Dans un arrêt du 13 février 2019, la Cour de cassation a eu l’occasion de constater qu’un salarié qui a abusé de sa liberté d’expression peut être licencié à ce titre (Cass. Soc., 13 février 2019, n°17-15928).
Les faits
Un salarié d’une association syndicale de formation de conseillers prud’hommes a été licencié pour avoir ouvertement, et de manière répétée, critiqué sa direction.
Au sein de plusieurs lettres à destination de sa hiérarchie, il a fait des critiques virulentes à l’encontre de ses supérieurs hiérarchiques : « injonction hiérarchique bête et méchante » ; dénonciation d’un directeur qui ment « effrontément » et qui joue au « caporal », président dont la « bonne foi » est remise en question, lettre du président et du directeur qualifié de « torchon » ayant « suscité le dégoût chez la plupart de ses lecteurs ».
Le salarié a saisi le conseil de prud’homme pour que son licenciement soit reconnu sans cause réelle et sérieuse en ce qu’il n’avait fait qu’user de sa liberté d’expression au sein de l’entreprise.
La Cour d‘appel de Paris l’a débouté de sa demande. Il a formé un pourvoi contre cette décision.
Abus de la liberté d’expression ?
La liberté d’expression est reconnue au salarié au sein et en dehors de l’entreprise dans la limite d’un abus de sa part.

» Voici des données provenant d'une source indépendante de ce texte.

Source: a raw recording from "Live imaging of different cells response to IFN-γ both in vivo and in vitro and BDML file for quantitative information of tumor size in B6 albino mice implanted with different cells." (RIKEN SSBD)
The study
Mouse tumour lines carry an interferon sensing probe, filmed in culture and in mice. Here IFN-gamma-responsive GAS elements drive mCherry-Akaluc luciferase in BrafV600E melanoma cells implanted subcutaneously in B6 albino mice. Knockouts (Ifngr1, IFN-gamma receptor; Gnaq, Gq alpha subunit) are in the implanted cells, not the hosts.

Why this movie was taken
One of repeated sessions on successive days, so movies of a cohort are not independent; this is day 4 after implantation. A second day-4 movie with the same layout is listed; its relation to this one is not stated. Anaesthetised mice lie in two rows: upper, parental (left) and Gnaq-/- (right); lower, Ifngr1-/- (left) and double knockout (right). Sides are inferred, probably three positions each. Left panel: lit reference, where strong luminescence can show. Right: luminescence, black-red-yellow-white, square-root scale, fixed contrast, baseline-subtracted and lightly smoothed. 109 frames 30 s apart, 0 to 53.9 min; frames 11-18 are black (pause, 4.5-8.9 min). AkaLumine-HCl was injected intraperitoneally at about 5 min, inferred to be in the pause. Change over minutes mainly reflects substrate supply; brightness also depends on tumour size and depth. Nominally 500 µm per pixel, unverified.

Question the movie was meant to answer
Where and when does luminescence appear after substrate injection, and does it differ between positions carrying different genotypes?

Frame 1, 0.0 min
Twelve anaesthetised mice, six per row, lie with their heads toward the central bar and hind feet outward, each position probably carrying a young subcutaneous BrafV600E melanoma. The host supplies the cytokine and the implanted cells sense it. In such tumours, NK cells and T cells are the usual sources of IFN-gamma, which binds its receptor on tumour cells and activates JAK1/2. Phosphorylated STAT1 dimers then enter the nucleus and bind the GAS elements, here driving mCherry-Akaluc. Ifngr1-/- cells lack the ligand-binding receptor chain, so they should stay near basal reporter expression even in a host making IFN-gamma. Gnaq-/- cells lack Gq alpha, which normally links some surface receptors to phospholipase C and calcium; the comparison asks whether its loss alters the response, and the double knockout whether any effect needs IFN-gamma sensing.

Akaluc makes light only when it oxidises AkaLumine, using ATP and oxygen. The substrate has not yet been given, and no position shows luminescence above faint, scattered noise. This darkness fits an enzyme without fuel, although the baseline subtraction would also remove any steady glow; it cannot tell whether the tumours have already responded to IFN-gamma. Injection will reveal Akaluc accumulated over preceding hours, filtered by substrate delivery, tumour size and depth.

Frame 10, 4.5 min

Le salarié licencié arguait le fait qu’il était en droit de critiquer ses supérieurs ainsi que le fonctionnement de l’institution.
La Cour de cassation, qui a pris la peine d’énoncer les termes susvisés prononcés par lui a reconnu que les propos du salarié « constituaient un abus de la liberté d’expression ». Elle précise, en outre, que l'abus de la liberté d'expression doit s'apprécier "in concreto" et qu'il appartient aux juges du fond d'en justifier, néanmoins, elle rejette le pourvoi.
Apport
Le salarié dispose de sa liberté d’expression, y compris en entreprise, mais elle n’est assurément pas totale.

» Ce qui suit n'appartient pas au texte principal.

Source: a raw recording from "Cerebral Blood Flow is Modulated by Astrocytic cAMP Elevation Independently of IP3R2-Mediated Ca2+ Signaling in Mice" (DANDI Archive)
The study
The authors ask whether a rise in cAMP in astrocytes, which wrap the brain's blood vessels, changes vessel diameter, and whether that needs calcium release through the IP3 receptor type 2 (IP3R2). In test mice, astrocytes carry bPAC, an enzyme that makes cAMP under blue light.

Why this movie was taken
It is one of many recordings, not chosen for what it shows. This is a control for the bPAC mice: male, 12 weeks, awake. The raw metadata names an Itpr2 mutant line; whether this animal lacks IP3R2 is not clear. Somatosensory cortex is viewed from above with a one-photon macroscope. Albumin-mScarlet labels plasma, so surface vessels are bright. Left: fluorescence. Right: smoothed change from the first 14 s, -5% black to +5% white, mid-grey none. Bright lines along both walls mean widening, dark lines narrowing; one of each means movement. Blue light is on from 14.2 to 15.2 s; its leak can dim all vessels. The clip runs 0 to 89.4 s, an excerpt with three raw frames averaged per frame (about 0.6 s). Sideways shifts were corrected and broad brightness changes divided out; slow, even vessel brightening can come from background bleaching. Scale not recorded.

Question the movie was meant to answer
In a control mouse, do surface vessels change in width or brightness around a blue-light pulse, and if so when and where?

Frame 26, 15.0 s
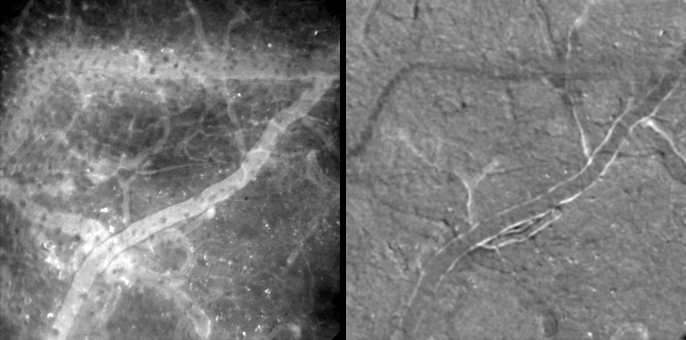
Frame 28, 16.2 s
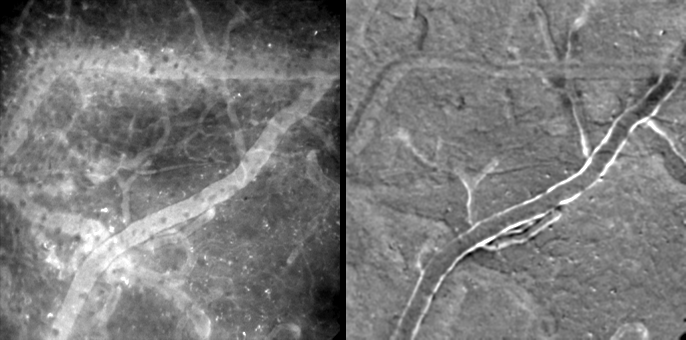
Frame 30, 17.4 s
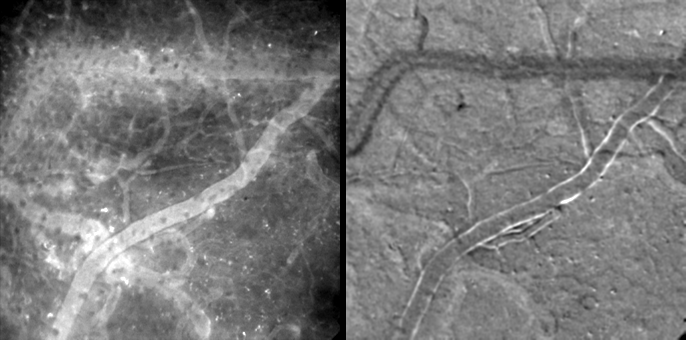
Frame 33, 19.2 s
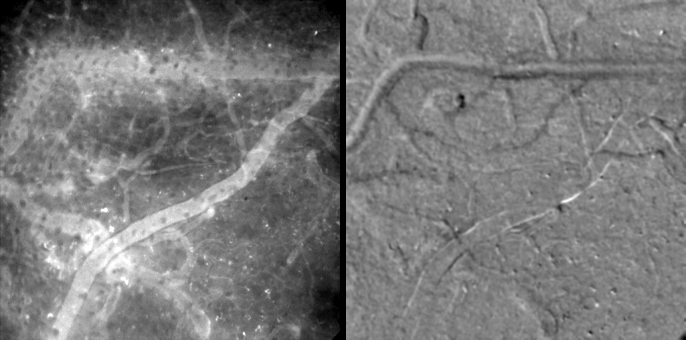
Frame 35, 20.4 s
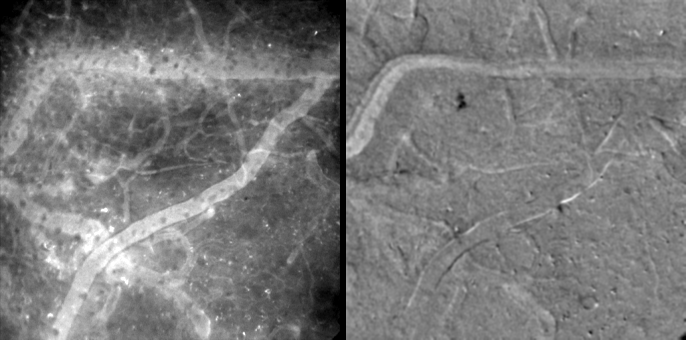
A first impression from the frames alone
Large arterial dilation around the blue pulse in a mouse without bPAC. Bright lines appear on both walls of the trunk by 15.0 s, strengthen to 16.2 s after the light is off, and are mostly gone by 18.6-19.2 s. The notes measure about 17% at peak, against 2-4% for the later spontaneous widenings. The vein shows no matched wall lines, so defocus alone is a poor explanation. Light-made astrocyte cAMP cannot be the cause here. Direct photorelaxation of smooth muscle and arousal from the flash both remain possible, and either would add to any bPAC response. The summary reports that a second recording from this animal also dilated while two other controls dilated weakly or not at all, so a difference between animals is possible.

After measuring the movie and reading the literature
Blue light alone widens brain arteries in control mice
In an awake control mouse a one-second blue flash was followed by a brief 17% widening of a brain-surface artery, as already published for similar control mice; whether the animal was startled or the light acted on the artery itself was not tested.

No test available here can say why the artery widened: eye shielding, anaesthesia or a record of behaviour would be needed. That it widened is clear. In this control mouse the main surface artery was unchanged at 14.4 s, 6% wider at 15.0 s, 16.5% wider at 16.2 s, when the blue light was already off, and 2.3% wider at 19.2 s. The lower-left vein did not widen; the blurred top vein reached 4.2%. The largest rise in 109 windows away from the pulse was 5.0%, against 16.8% at the pulse. Processing does not produce it: a simulated light leak changes width by 0.0%, and even a 4-px blur gives only 12.3% while destroying the sharpness that the real frame keeps. Averaging to 0.6 s blurs timing only.

Five of six recordings widened at the pulse: three of four control recordings (two of three control mice) and both bPAC recordings, with half-rise at 14.7-15.2 s and half-fall at 16.6-17.4 s. In one bPAC recording 7% of windows without light did as much. bPAC was not needed for this fast phase; these few recordings cannot say whether it adds to it.

I favour arousal by the flash, at about 65%. With arteries masked out, image motion rose in four of five responders and not in the non-responder, which had a similar leak and whose artery widened by 12.4% without light at 65.4 s, after motion. Evidence against is real. One control widened by 8.5% with no motion rise. In the four responders with a motion rise, only 2 of 22 later frames of comparable motion were followed by comparable widening, and none of 15 in the second recording of this mouse. So movement alone is not the driver, although arousal need not show as movement. Direct relaxation of arterial muscle by light stands at about 30%, held back mainly by one non-responding animal on one pulse with unknown light dose. Both may act.

The result is already known. PMC10487464, opened here, reports 17.9% arteriole widening to blue light in awake controls (14 arterioles, 5 mice) in a very similar preparation, suggests startle from seeing the light, and leaves a direct effect open. PMC5290324, opened in part, shows light-driven arteriole dilation in anaesthetised mice without an opsin. Only the shorter pulse is left as new. The source paper could not be found; its record lists control mice and startle as comparisons, so it probably covers this.

The first reader's observation and numbers stand, and both proposed causes remain open. The suggestion that animals differ rests on one of three control mice. In these recordings, early dilation in bPAC mice cannot be read as a cAMP effect without comparison with controls.

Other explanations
1) Direct photorelaxation of arterial smooth muscle (PMC5290324). For: arteries rather than veins, rise within about a second, no opsin needed, 378 responds without motion, and in 371 none of 15 motion frames without light brought a comparable widening. Against: 1 of 4 control recordings (383) had a similar leak and an artery able to widen yet gave only +2.3%. One animal and one pulse; dose at the vessel unknown. About 30% as main cause; as a contributor not excluded. 2) Focus, shift or leak artefact. For: embossed texture shows a real residual shift, and sharpness fell 2.4% in frame 25. Against: blur and offset simulations fail; both walls move outward; peak after light off. Under 2%. 3) Chance vasomotion. For: 383 and 365 reach 9-12% without light. Against: 0 of 109 windows match in main, 371, 378 and 353 each. Under 2%. 4) Astrocyte cAMP from bPAC: excluded by the control label, if the label is right.

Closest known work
PMC10487464 (opened, passages), nearest. Same: awake mice, thinned skull, albumin-mScarlet plasma, macroscope, somatosensory cortex, blue LED, controls without the opsin. Arterioles of control mice widened 17.9 +/- 1.2% (14 arterioles, 5 mice), not significantly different from opsin mice (14.5%); the authors attribute it to seeing the LED with startle-related activity and say a direct light effect cannot be excluded. Differs: 3 s, about 3 mW, response about 10 s; here 1 s and about 2.2 s at half height. Left as new: only the shorter pulse and the mixed motion comparison. PMC5290324 (opened, passages). Same: blue light widens surface arterioles without an opsin, veins unaffected. Differs: anaesthetised mice, optical fibre, direct action on smooth muscle. PMC4686123 (abstract only): light delivered in the brain can reach the retina and alter behaviour; no vessels.

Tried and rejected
Whole-panel SD and sharpness as a dilation measure: SD stays high after the pulse from brightening and residual shift, so widths were used. Right branch of the main movie: tracing jumped between vessels; dropped. Unmasked motion could be contaminated by the widening itself, so it was repeated with artery regions masked and contrast normalised; the pattern held, weaker in 371 (4.2 SD; 8% of other windows match). Motion as predictor of later widening: correlation 0.19 in main, 0.35-0.43 in four movies, 0.71 in 353; 0 of 48 above-threshold frames in 378, 34 of 89 in 383, where the threshold lies near baseline and so means little. Positive control for width: it finds the visible 353 dilation and the spontaneous 65 s dilation in 383. 'Only this mouse responds' was rejected: control 378 and both bPAC mice also widen.

Ainsi, le fait de critiquer ouvertement ses supérieurs ou son entreprise de manière virulente et répétée, peut justifier un licenciement.
Pour baser la décision, il convient d'analyser les responsabilités qui lui sont confiées, le contexte des propos incriminés, la tolérance dont il a jusqu’alors pu être fait preuve, ou du franc-parler en usage dans l’entreprise.